Analysts Discuss Meta, Palo Alto, and Truist Financial on CNBC
- Truist Financial Corporation reported third-quarter earnings of 97 cents per share, surpassing analyst expectations.
- Meta Platforms announced department-specific layoffs affecting WhatsApp, Instagram, and Reality Labs but is engaged in share buybacks and dividends.
- The overall stock performance showed mixed reactions, with Palo Alto and Meta slightly declining, while Truist shares rose post-earnings report.
On October 17, 2024, Truist Financial Corporation announced better-than-expected earnings for the third quarter, reporting a profit of 97 cents per share, surpassing the analyst consensus estimate of 91 cents. This positive outcome was complemented by quarterly sales of $5.14 billion, which also exceeded expectations. In the same context, Mega Platforms, Inc. is reportedly facing smaller, department-specific layoffs as part of internal reorganizations impacting its teams across WhatsApp, Instagram, and Reality Labs.

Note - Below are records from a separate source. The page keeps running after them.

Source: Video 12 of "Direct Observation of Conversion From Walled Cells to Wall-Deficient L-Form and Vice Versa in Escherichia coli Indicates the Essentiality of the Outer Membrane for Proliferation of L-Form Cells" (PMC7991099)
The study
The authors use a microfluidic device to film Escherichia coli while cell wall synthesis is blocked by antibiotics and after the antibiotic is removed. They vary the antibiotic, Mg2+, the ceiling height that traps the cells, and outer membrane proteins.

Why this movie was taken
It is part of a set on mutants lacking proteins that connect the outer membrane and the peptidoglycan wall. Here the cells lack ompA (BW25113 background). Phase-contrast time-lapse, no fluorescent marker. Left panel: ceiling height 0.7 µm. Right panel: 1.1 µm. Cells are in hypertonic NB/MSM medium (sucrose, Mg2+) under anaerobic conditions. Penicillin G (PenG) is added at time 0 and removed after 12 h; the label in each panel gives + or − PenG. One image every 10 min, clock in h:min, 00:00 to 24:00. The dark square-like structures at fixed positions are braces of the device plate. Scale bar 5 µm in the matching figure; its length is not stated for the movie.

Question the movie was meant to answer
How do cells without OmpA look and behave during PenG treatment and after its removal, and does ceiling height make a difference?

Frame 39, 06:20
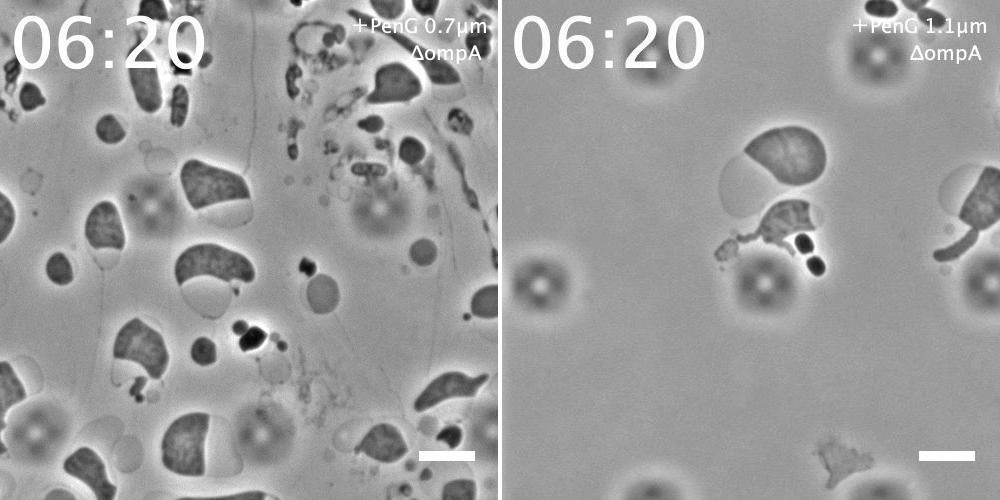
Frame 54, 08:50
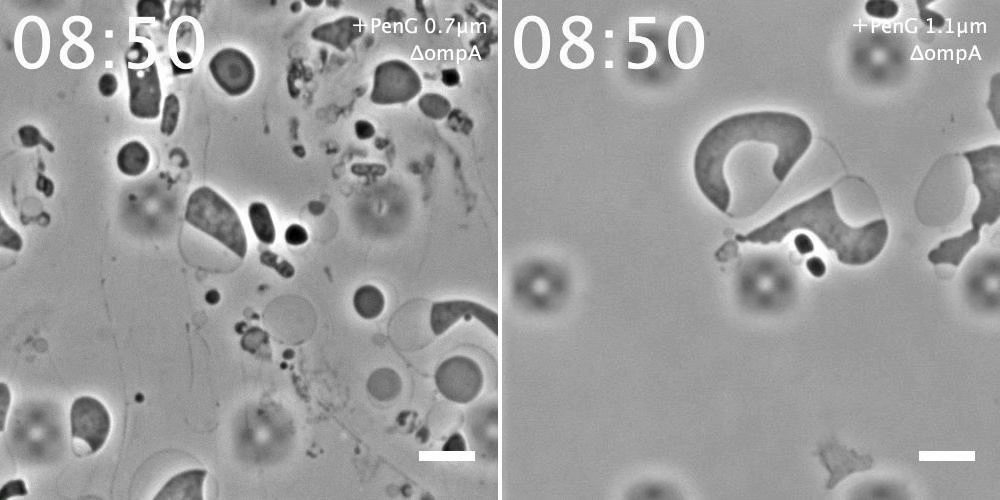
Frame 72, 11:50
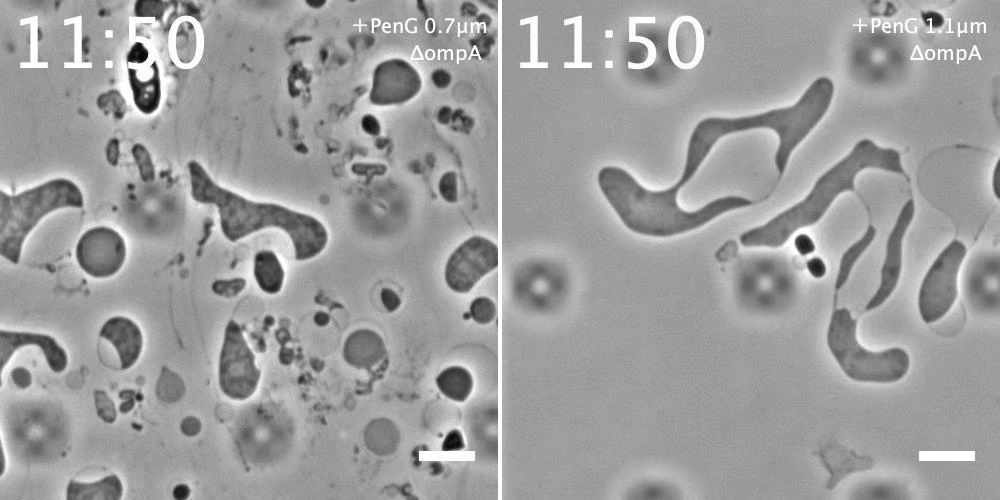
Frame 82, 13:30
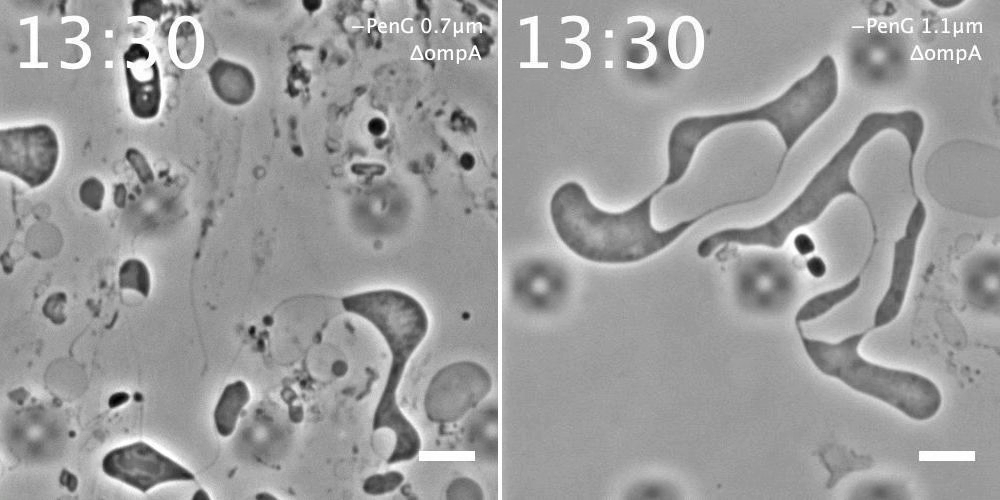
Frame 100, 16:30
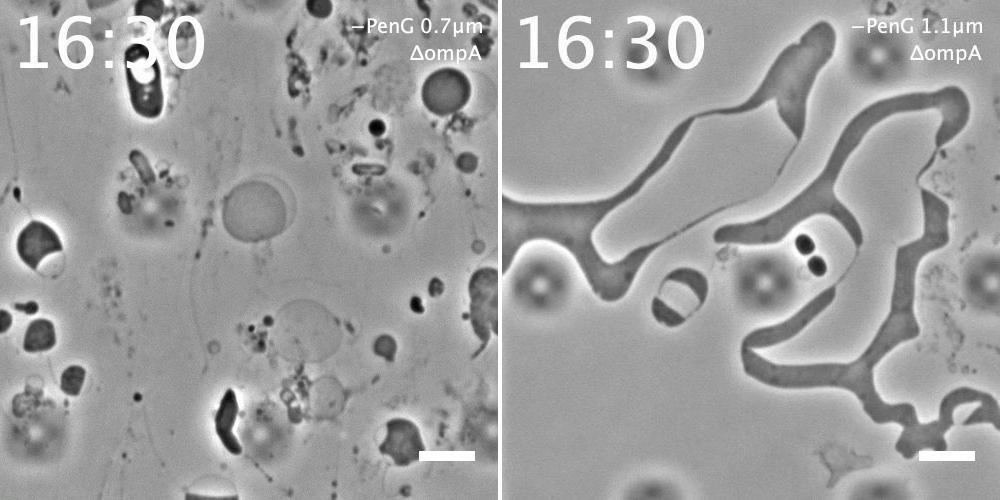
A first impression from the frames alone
The horseshoe cytoplasm closes into a ring around a clear compartment, then reopens. Seen: an open horseshoe at 08:50 and 09:30 looks like a closed ring at 10:10 and 10:50. The ring stretches into two lobes joined by two strips at 11:30–11:50, and one strip thins to a thread by 15:00–15:40. Inference: either the two arms of one inner membrane fused with each other and made a handle-shaped cytoplasm, or they only touched. The two-strip geometry lasting hours favours fusion. Cytoplasm with a ring topology would be an unusual state for a bacterium and could let DNA and protein travel around a loop.

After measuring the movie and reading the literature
The cytoplasm horseshoe never closes into a ring
In one wall-less E. coli cell without OmpA, the dark cytoplasm curves into a horseshoe around a pocket of clear fluid, but its two ends stay well apart in every frame checked and only a thin pale line, most likely the outer membrane, joins them, so no ring of cytoplasm was seen.

The closing test cannot be completed in full: proof against any exchange between the arms needs a cytoplasmic fluorescent protein, and this movie has no marker. What phase contrast can show speaks against a ring.

Without a wall, E. coli under penicillin swells, and clear fluid, which the authors identify as periplasm, gathers at one side while the dark cytoplasm bends around it. The first reader thought the bent cytoplasm of one ΔompA cell joined its own ends at about 10:10.

At full resolution it does not. In 21 of 21 frames from 09:00 to 12:20 the arms stay at least 27.6 pixels apart, roughly 2.5 µm if the bar is the figure's 5 µm. The darkest route across the mouth reaches at most 0.08 of cytoplasm contrast in all 21, against 0.60-0.85 in 7 of 7 frames where the outer strip is visibly continuous. A painted bridge only 2 pixels wide is detected as closing a compartment; the real frame has none. The mouth is crossed by a thin line whose median contrast, 9.9-16.5 grey levels, matches the free outline of the same cell earlier (12.0-23.9) and not cytoplasm (50-74). The later thread is this line made longer. Nothing closed, so nothing reopened.

Three results go the other way, weakly. Parts of the line darken to 24-33 grey levels from 10:40. Mid-gap contrast reaches 0.21 at 12:00. And the path test can miss a very thin neck. A hidden film or tether keeps about 3%.

So the seen part is an open crescent in this one cell. That the line is outer membrane, and why the space swells, are inferred. Open crescents also appear in four of five other 1.1 µm panels viewed: two wild-type, lppΔK58 and Δpal, but not clearly in Δlpp. No closed ring was seen in those sampled frames; unviewed frames are untested.

The paper describes these cells as voluminous, with a large periplasmic space; Figure 6C shows this cell at 08:00 and 12:00, and Figure 2 shows wild-type crescents. Faster outer-membrane growth is described in other spheroplasts. Nothing new is left to claim.

One leftover: the outer strip fades to background at 12:00-12:30, as the drug is removed, and refills by 14:10. Severing and re-fusion is possible, but a neck thinner than the microscope resolves is far likelier. The ring claim should be dropped.

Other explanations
1) Arms fused into a ring: about 1%. Against: gap never below 27.6 px; path contrast at most 0.08 in 21 of 21 frames; a 2 px bridge would be found. For: only the look of small stills. 
2) Arms touched without fusing: under 1%. Against: the same gaps. A touch between 10 min frames is not directly excluded but would need about 28 px of closing and reopening. 
3) Invisible inner-membrane tether or thin cytoplasmic film along the mouth: about 3%. For: line partly darker from 10:40 (24-33 grey levels), mid-gap 0.21 at 12:00, small dark beads after 15:50; the path test can miss a thin neck. Against: median line contrast equals that of the free arc. 
4) Focus, drift or splice artefact: under 1%; shapes evolve smoothly. Halo brightens the gap and lowers path values, but does not move the tips.

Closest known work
Nearest opened: PMC7991099 (source): same strain, same cell, large periplasmic space with intact outer membrane; it makes no claim about topology. 
PMC7264237 (opened): Lelliottia amnigena spheroplasts form a large periplasmic space because outer membrane grows faster than plasma membrane; true cytoplasmic vacuoles are separate structures. Same: swollen periplasm. Differs: species, method, no horseshoe described in the passages read. 
Abstracts only, not opened: PMC9500057 (internal vesicles by invagination in Kitasatospora L-forms), PMC5123018 (Listeria L-form vesicles and pearling), PMC5487896 (Thermosipho outer membrane balloons holding several cell bodies). 
Left as new: nothing established. Only a negative detail (the horseshoe stays open in this cell).

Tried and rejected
First crops were offset and cut off part of the cell; replaced by checks. A hole count with adaptive masks was discarded because neighbouring cells merged into the mask. The movie-wide ring search reported persistent holes in ΔompA, Δpal, Δlpp and both Video 2 panels, and none in WT Video 1 or lppΔK58. The main-movie one near (644,208), frames 72-91, lies in the thick left lobe, pale in phase, so probably shade-off; the others were not each inspected, so I draw no absence claim from this search. The most ring-like Δpal cell is an open crescent, with a cytoplasm tip split off at frame 27. The small banded cell at 15:20-20:00 is two caps under one outline with beaded links; whether those links hold cytoplasm is untested.

Despite these layoffs, Kevin Simpson from Capital Wealth Planning is optimistic about Meta, expressing confidence ahead of its earnings report. He pointed out that the company is actively buying back shares and paying dividends. Additionally, Jason Snipe of Odyssey Capital Advisors mentioned favorable views toward Palo Alto Networks, highlighting an Overweight rating from Keybanc analyst Eric Heath, who raised his price target for the company from $400 to $435. On the stock performance front, Palo Alto saw a slight decline of 0.4%, closing at $374.83, while Meta also dropped marginally by 0.1% to $576.47. In contrast, Truist Financial's shares gained 1.7%, ending at $43.67 following its strong earnings report. These trends in stock performance illustrate a mixed sentiment within the financial markets regarding these tech and financial companies.